Het ‘naturalisme’ van deze combinatie van ballet en pantomime gaat zoover, dat bepaalde handelingen (drinken, groeten etc.) worden ‘uitgevoerd’, zij het dan in gestyleerden vorm. Ditmaal riskeert Trudi Schoop zelfs de macht van het gesproken, gezongen of geschreeuwde woord; een noviteit, bij mijn weten, die hier zeer smaakvol in de danscompositie is verwerkt. Dat daardoor het element pantomime nog wordt versterkt, spreekt haast vanzelf; het woord ‘Liebe’ wordt een soort ‘Leitmotiv’ beurtelings pathetisch en humoristisch verwerkt, en men voelt een bedoeling: welke? Dat blijkt gelukkig niet al te duidelijk; in laatste instantie blijft het dansen ook hier toch..... dansen, en daarvoor moet men Trudi Schoop zeer dankbaar zijn.
Is er in de eerste episode (‘Op het Kruispunt’), direct bij den inzet, even een sterke thematische verwantschap met het ballet Jooss te constateeren in het door en langs elkaar schuiven der dansers, deze verwantschap blijkt in wezen toch betrekkelijk zwak.
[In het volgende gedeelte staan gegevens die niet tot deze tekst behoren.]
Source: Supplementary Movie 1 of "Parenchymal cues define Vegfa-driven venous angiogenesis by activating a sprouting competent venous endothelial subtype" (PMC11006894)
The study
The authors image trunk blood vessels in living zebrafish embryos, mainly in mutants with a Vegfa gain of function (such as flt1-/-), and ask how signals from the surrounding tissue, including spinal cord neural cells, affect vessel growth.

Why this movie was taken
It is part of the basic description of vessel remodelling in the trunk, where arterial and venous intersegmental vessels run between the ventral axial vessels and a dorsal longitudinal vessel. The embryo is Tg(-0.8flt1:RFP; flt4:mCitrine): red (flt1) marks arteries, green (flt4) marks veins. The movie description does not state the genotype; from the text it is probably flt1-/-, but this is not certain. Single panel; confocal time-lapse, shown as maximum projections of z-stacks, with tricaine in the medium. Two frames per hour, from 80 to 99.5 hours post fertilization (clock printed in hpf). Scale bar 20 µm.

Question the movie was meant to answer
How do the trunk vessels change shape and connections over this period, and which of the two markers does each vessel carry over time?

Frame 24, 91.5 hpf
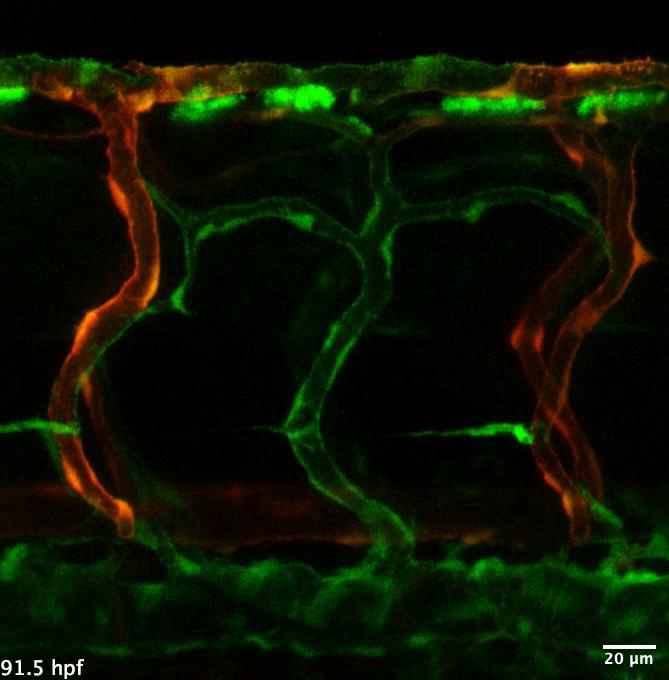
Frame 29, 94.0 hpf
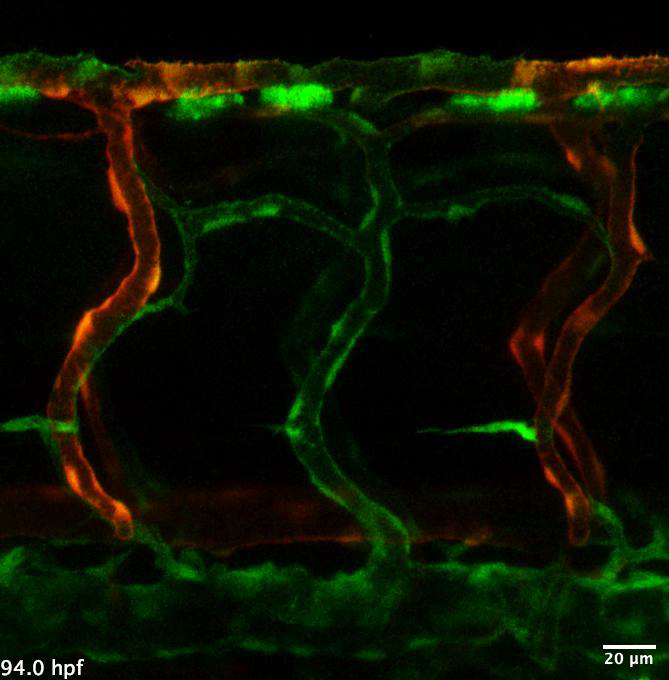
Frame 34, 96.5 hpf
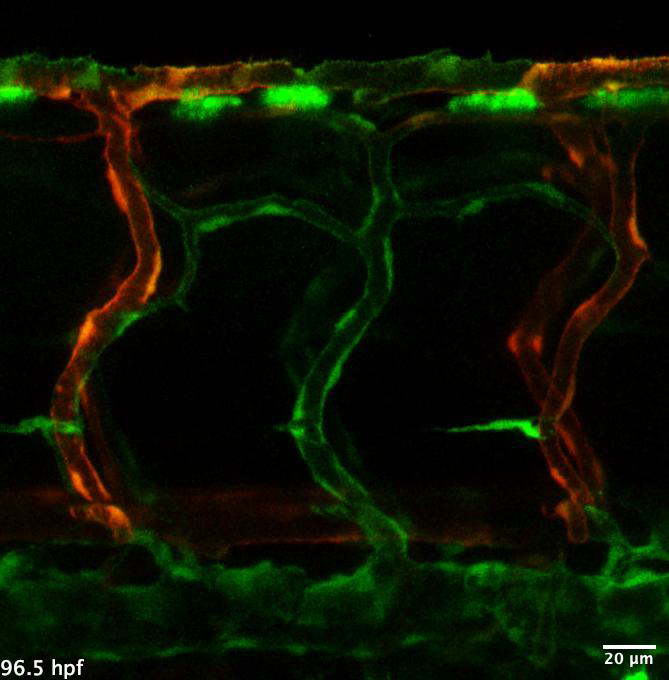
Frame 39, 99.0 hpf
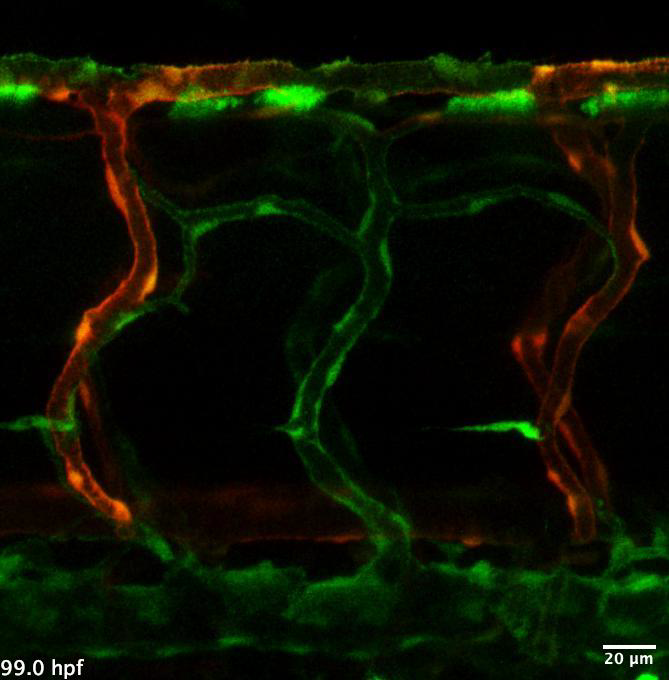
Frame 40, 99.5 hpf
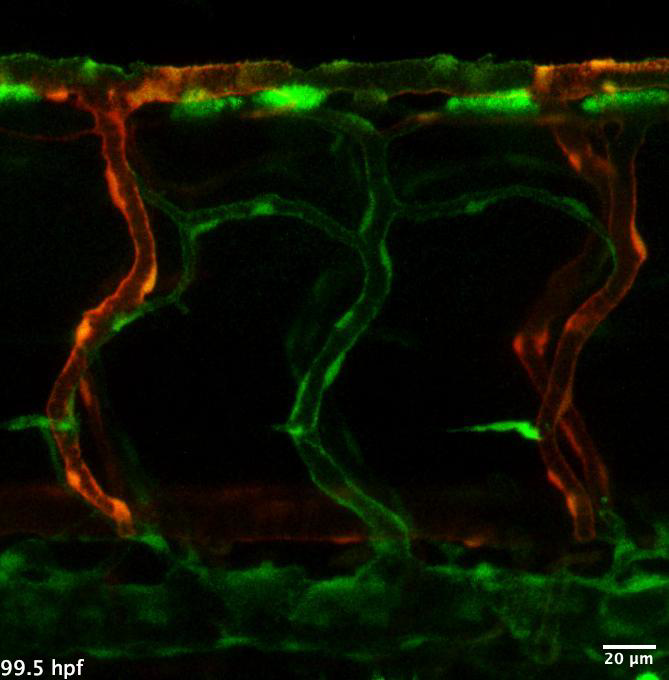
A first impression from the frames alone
A venous-profile cell body crosses the new link and stops on the artery without visible flt1. The frames show an flt4-bright body pass from the corner of the loop through the link by about 94.5 hpf, lie over the arterial wall by 96 hpf and remain there. This may be a venous cell joining an artery during anastomosis and keeping its reporter. In earlier trunk remodelling, vein-derived cells are known to contribute to arteries. Lying on the outside of the artery is equally possible in a projection.

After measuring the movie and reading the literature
A vein-marked cell moves onto an artery's wall
In one zebrafish embryo, as a new side vessel from a vein joins a neighbouring artery, one cell body carrying the vein marker slides through the connection and stops in line with the artery's wall, where the red artery marker had already faded; whether the cell truly becomes part of that wall is not proven.

One event, in one embryo, at 1 of 3 artery contacts. What is missing comes first: no junctions, nuclei or z-stack, so membership of the artery wall cannot be proven here, and no other movie opened shows this stage.

The movement itself is real. As a sprout from a vein connects to the left artery, a bright vein-marked body slides from the sprout's fork down its ventral prong, waits at the loop corner, passes through the link and lies at the artery edge from about frame 32 to the end. It moves about 19 µm between frames 24 and 36 and does not return. A thin green line had already spread along the artery from about frame 17.

The first reader could not decide between joining the artery and lying on its outside. The red channel narrows this. Under the green line, artery red falls from 91/71/48/39 to 46/30/27/24 in four successive 5 µm bins. Adding the same green over unchanged red, with recompression, would have left most of that red visible. At the dorsal link, green lies beside the same artery and a red rim stays resolved. The body does not bulge out. I therefore put membership of the wall, including a cell that bridges the junction, at about 65%.

Several results limit this. The red fades about 4 h before the body arrives. It does not recover at 15-20 µm when green leaves. The wall was dim to begin with. The dorsal control also loses red, and the right artery was dimming before contact. Arterial cells may thus have withdrawn by themselves. 'No flt1' means no red beyond that of the artery behind, and slight late onset is possible.

The paper uses this embryo to show flt4 in sprouts until they connect; its stills stop before the crossing and carry a clock about 8 h younger. It reports that nuclei in the link rise after connection, by migration from the ISVs, the opposite direction.

The general principle is known. The nearest work shows cells moving from veins towards arteries in the zebrafish trunk, with arterial vessels gaining cells through the dorsal vessel; vein-derived cells also form arteries in fin and retina. What remains new is a single case: a vein-marked cell reaching an existing artery through an ectopic link. The raw z-stack of this movie, if kept, would be the first check.

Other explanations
1. Arterial cells retract or thin on their own, and the green cell lies over the bared or dim wall: about 20%. For: red fades hours before the body comes and does not recover where green leaves; an arterial bright body also shifts along this wall. Against: fading coincides in time and place with the green line.
2. The cell simply lies on the outside of an intact red wall: about 10%. For: projection only. Against: the overlay simulation and dorsal link, no bulge.
3. The cell still belongs to the link, its body in a widened mouth. For: stays within about 5-15 µm of the link, with a green tail joining it at frame 40. It overlaps with the best explanation and cannot be separated without junctions.
4. In-place flt4 onset in an arterial cell: under 2%; the body is followed in.
5. Artefact (drift, saturation, compression, bleaching): under 3% for the movement. Bleaching adds to the red decline but is smaller in controls.
6. Pericyte or macrophage: about 3%; the body moves inside the sprout's outline with the sprout's marker.

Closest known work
Nearest: PMC8918813 (opened, passages): in the zebrafish trunk, cells migrate from veins towards arteries; 60% of arterial ISVs gain one or two cells from the dorsal vessel. Same: vein-to-artery flow of cells into arterial ISVs. Different: up to 44 hpf, via the DLAV, nuclei without a venous marker. Left as new: entry through an ectopic lateral link, with the venous reporter kept, one case.
PMC4275597 (opened, passages): vein-derived tip cells form arteries in regenerating fin and mouse retina; new arteries, not an existing one.
PMC6294260 (opened, passages): venous cells displace arterial cells in future veins; no migration seen in arterial ISVs.
PMC5234075 (opened, passages): flt1 mutants, 95% of patent ectopic venous sprouts join an arterial ISV; no cell entry seen in passages read.
PMC6737902 (opened, passages): transient links between venous sprouts and future arteries. PMC5123865 (opened, passages): ectopic venous sprouts fuse with ISVs.
PMC6119192, PMC4401640: abstracts only.

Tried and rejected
A continuity tracker lost the body at frame 19 and jumped to another bright body; later values unused. The first edge finder included the dorsal link in the outline there, so fixed wall segments were used. My earlier implication that the arriving cell removes the red wall is dropped: red fades before it arrives. Movies 3, 4 and 5 were opened as possible repeats or controls and contain no finished link to an artery in view. In-place flt4 onset and simple overlap with compression were tested and not supported.

Jooss is zonder twijfel, in zijn zuiverste choreographie, meer uitsluitend een dansvertolker dan Trudi Schoop, wier talent aan dat van Chaplin grenst, aan den anderen (den mimischen) kant. Zij heeft van Chaplin de neiging om van de expressieve imitatie over te gaan op de goochelaarsfantasie, niet alleen in haar eigen dansaandeel, maar ook in haar regie. Een episode als het ‘Gerechtshof’ b.v. toont die overgangen heel duidelijk; het naturalistisch nabootsen met grappige varianten slaat op een gegeven moment om in een soort vleermuizenpaniek van rechters, die bijzonder amusant en toch choreographisch verantwoord is. Ook het ‘Bal Masqué’ kan men tot de beste stukken van dit ballet rekenen; in haar opzweepend rhythme is hier de muziek van Lothar Perl, die zich overigens eerder door groote handigheid dan door sterke originaliteit onderscheidt, ook een element van wezenlijke beteekenis. Waar de pantomime overgaat in de parodie (zoo b.v. het danspaar uit de Astorclub, en de geheele ‘revue’ aan het slot), toont het gezelschap zich de parodie waardig; want wie wil parodieeren, moet in de eerste plaats in staat zijn het geparodieerde zelf even goed of beter te doen. Zoo geeft het ballet van Trudi Schoop de bespotting van de kitsch-revue door een bijna onmerkbare verschuiving van het accent; men krijgt dus en passant ook nog een treffend staaltje van het technisch kunnen der dansers te zien.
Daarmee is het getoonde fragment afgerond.